Department of Psychiatry, University of Oxford, Oxford, United Kingdom.
Swansea University Medical School, Swansea University, Swansea, United Kingdom.
Eur J Epidemiol. 2023 Feb;38(2):179-187. doi: 10.1007/s10654-022-00916-y. Epub 2023 Jan 7.
Research-ready data (data curated to a defined standard) increase scientific opportunity and rigour by integrating the data environment. The development of research platforms has highlighted the value of research-ready data, particularly for multi-cohort analyses. Following stakeholder consultation, a standard data model (C-Surv) optimised for data discovery, was developed using data from 5 population and clinical cohort studies. The model uses a four-tier nested structure based on 18 data themes selected according to user behaviour or technology. Standard variable naming conventions are applied to uniquely identify variables within the context of longitudinal studies. The data model was used to develop a harmonised dataset for 11 cohorts. This dataset populated the Cohort Explorer data discovery tool for assessing the feasibility of an analysis prior to making a data access request. Data preparation times were compared between cohort specific data models and C-Surv.It was concluded that adopting a common data model as a data standard for the discovery and analysis of research cohort data offers multiple benefits.

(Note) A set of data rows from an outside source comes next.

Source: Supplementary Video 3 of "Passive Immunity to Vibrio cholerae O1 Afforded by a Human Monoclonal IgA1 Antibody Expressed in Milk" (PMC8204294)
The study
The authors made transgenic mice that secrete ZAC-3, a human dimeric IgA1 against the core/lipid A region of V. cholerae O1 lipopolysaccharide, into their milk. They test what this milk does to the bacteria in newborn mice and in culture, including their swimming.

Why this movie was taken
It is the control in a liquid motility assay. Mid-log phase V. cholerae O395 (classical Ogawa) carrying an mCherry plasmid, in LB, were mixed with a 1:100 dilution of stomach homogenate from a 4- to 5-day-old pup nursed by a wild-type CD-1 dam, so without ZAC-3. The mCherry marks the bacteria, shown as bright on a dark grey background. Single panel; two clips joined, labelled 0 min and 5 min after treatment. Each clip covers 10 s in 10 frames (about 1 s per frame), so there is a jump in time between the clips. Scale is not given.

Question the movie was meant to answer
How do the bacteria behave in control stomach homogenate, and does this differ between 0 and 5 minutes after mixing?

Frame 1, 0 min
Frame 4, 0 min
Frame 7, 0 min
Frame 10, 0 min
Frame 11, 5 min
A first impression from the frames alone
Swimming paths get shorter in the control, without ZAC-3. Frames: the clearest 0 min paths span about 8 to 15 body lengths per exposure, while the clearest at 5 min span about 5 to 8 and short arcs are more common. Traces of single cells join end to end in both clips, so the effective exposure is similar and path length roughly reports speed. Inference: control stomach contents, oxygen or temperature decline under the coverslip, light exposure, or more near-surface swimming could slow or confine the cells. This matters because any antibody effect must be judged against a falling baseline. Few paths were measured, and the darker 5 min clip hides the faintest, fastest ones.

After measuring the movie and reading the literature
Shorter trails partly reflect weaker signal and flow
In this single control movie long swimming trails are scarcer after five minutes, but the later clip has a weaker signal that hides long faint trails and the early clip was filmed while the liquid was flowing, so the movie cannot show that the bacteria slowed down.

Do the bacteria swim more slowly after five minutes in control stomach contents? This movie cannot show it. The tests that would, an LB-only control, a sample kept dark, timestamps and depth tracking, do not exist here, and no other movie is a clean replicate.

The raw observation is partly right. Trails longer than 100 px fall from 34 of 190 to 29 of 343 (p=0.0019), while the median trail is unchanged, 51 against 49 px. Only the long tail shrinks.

研究就绪数据(经过定义的标准进行整理的数据)通过整合数据环境,增加了科学机会和严谨性。研究平台的发展凸显了研究就绪数据的价值,特别是对于多队列分析。在利益相关者协商后,使用来自 5 个人群和临床队列研究的数据,开发了一个针对数据发现优化的标准数据模型 (C-Surv)。该模型使用基于根据用户行为或技术选择的 18 个数据主题的四层嵌套结构。标准变量命名约定应用于在纵向研究的上下文中唯一标识变量。该数据模型用于为 11 个队列开发一个协调数据集。该数据集填充了 Cohort Explorer 数据发现工具,用于在提出数据访问请求之前评估分析的可行性。比较了特定于队列的数据模型和 C-Surv 之间的数据准备时间。得出的结论是,采用通用数据模型作为研究队列数据的发现和分析的数据标准具有多种好处。